Below are the records; restate word for word the lines from the first through the one containing "Why this movie was taken", and only those.

*** Data supplied

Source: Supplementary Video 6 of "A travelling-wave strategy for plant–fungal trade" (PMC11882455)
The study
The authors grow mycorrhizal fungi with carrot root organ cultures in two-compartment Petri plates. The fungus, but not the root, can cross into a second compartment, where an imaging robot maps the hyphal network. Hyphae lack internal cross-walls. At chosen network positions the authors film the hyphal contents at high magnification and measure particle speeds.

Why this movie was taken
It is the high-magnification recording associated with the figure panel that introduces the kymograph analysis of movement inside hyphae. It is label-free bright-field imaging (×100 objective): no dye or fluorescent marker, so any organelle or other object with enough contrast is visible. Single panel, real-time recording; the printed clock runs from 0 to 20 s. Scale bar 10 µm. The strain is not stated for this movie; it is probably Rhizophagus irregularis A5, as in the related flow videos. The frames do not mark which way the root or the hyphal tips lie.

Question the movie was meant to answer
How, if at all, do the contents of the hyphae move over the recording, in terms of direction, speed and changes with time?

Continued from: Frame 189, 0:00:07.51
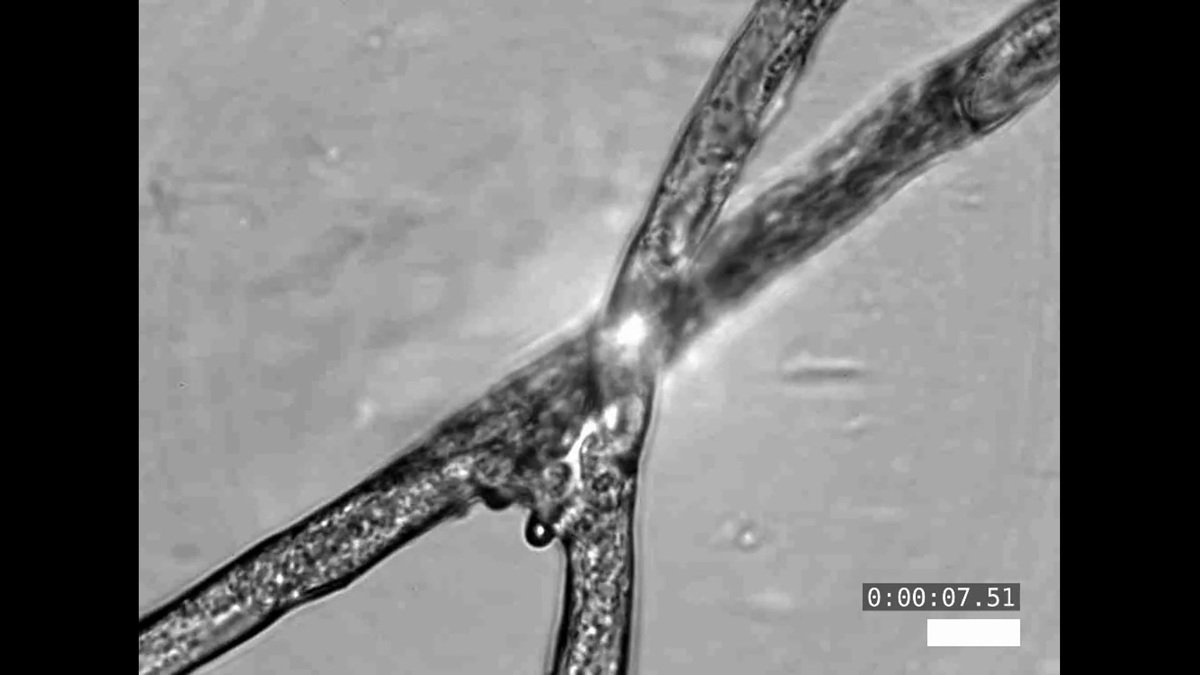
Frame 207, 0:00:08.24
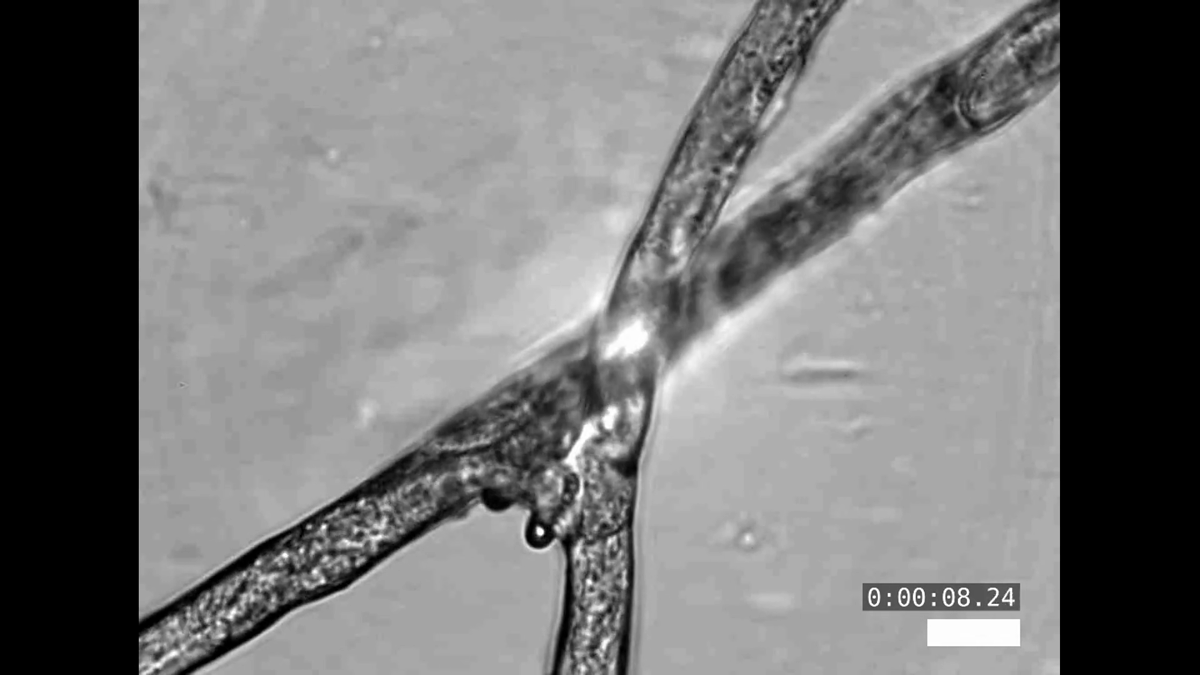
The reversed stream has started to weaken but keeps its direction. The upper right arm still sends cytoplasm inward at about 19-21 µm/s, the lower left arm outward at about 7 µm/s, down from 9-10, and the lower arm outward at about 8 µm/s. Fast organelles in the upper arm also run toward the junction, at about 6-8 µm/s.

An elongated, pale-rimmed body about 10 µm long takes shape in the broad region above the crotch at about 7.9 s and slides outward by only a micrometre or two by 8.24 s, in keeping with the surrounding flow. It is probably a vacuole, which other work shows can store polyphosphate. The arched line coincides with this body's lower edge, so it is at least partly a boundary of moving contents.

At the crotch itself, ring-shaped bodies appear between the lower left and lower arms, and material there drifts toward the lower arm at one to two µm/s. That is the first hint that cytoplasm may pass between the two hyphae. Beside it in the lower arm, a broad rounded region travels more slowly than the granules farther out.

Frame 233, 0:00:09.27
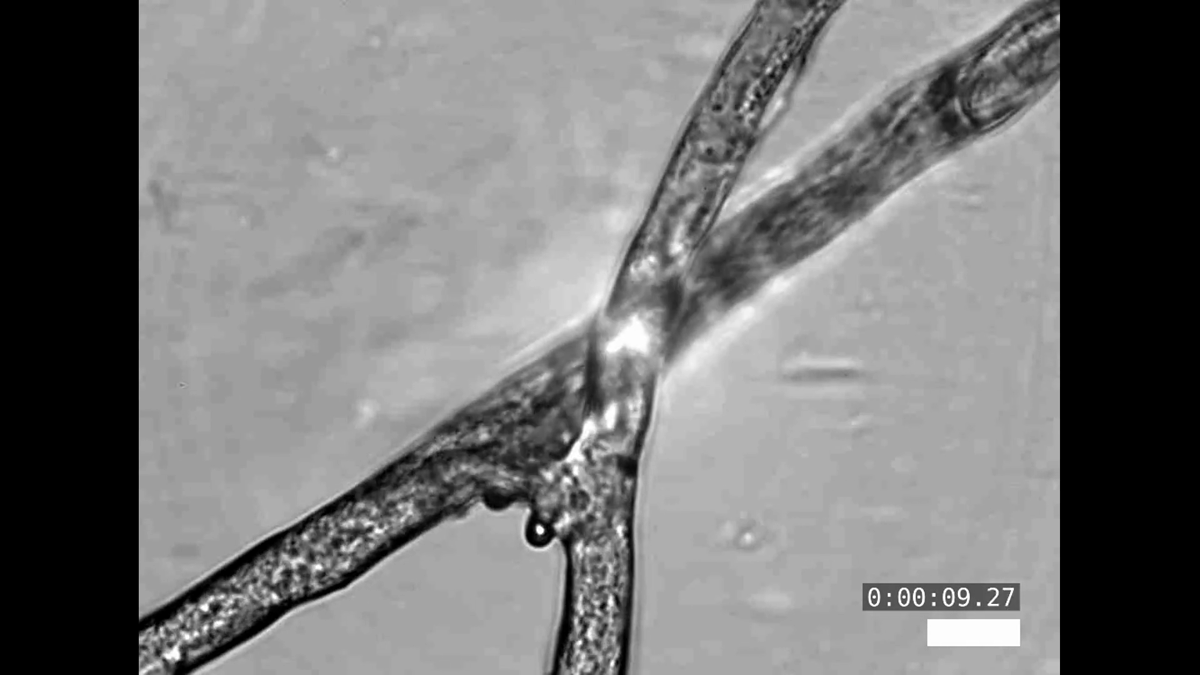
The fast inward stream in the upper right arm thins out. It still runs at about 17-18 µm/s near 8.5 s, but by 9.27 s few fast bodies remain and slow movement dominates. This exposes two opposing slow streams side by side: along the side nearest the upper arm, contents move outward at about 3-3.5 µm/s, while the middle creeps toward the junction at 1-2 µm/s. Traffic within this one hypha is therefore two-way, which suits motor-driven transport continuing after the bulk push fades, although a slow return flow could also contribute.

The lower left arm still carries cytoplasm outward, down from about 7 to 4-5 µm/s, and the lower arm slows from about 8 to 5-6 µm/s. The upper arm keeps feeding the junction with organelles at about 6 µm/s, past slower ones along its walls.

Fine, lengthwise-streaked cytoplasm replaces dark clusters in the upper right arm, as expected of organelles drawn out along two lanes. In the lower arm, the broad rounded region breaks into granules and moves on, so it was cargo.

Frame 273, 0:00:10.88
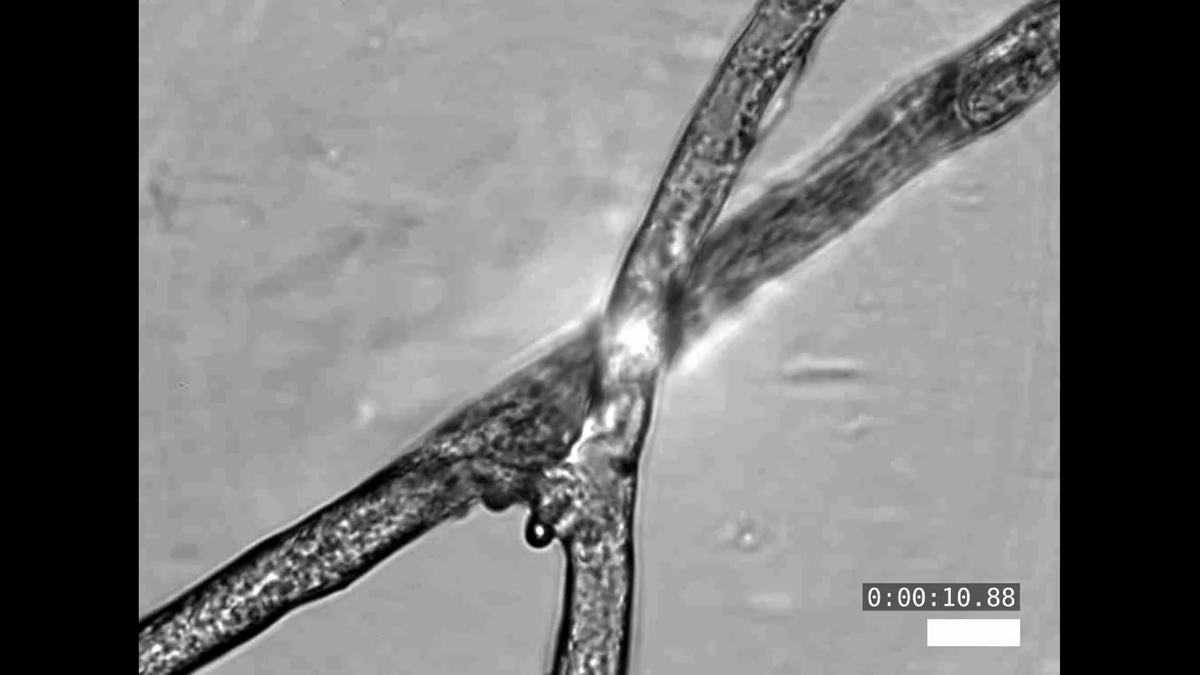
The two hyphae now behave differently. In the lower left arm the outward flow fades from about 4-5 to 1-2 µm/s, whereas the lower arm picks up again to 7-9 µm/s outward. The lower arm's stretch above the crotch moves at only about 2-3 µm/s, so the upper arm alone cannot be its supply. Contents at the crotch meanwhile drift from the lower left arm's side into the lower arm at about 2-3 µm/s. Together these observations point to an open connection there, with cytoplasm crossing between hyphae; in other work R. irregularis hyphae do fuse into one cellular continuum (PMC10964749).

The slender, oblique bodies that replace vesicle-like ones beside the crotch lie along this inflow, and the smoother cytoplasm on the far side comes down slowly from the upper arm. The side-by-side contrast is thus two streams joining. A few organelles in the lower arm move the opposite way, toward the junction, at about 4 µm/s.

In the upper right arm slow two-way movement continues, outward at about 3.5 µm/s on the side nearest the upper arm. Beyond the curved boundary, a new stream starts toward the junction at 8-9 µm/s from about 10.2 s.

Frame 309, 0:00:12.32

******

→ **Task answer**:
Source: Supplementary Video 6 of "A travelling-wave strategy for plant–fungal trade" (PMC11882455)
The study
The authors grow mycorrhizal fungi with carrot root organ cultures in two-compartment Petri plates. The fungus, but not the root, can cross into a second compartment, where an imaging robot maps the hyphal network. Hyphae lack internal cross-walls. At chosen network positions the authors film the hyphal contents at high magnification and measure particle speeds.

Why this movie was taken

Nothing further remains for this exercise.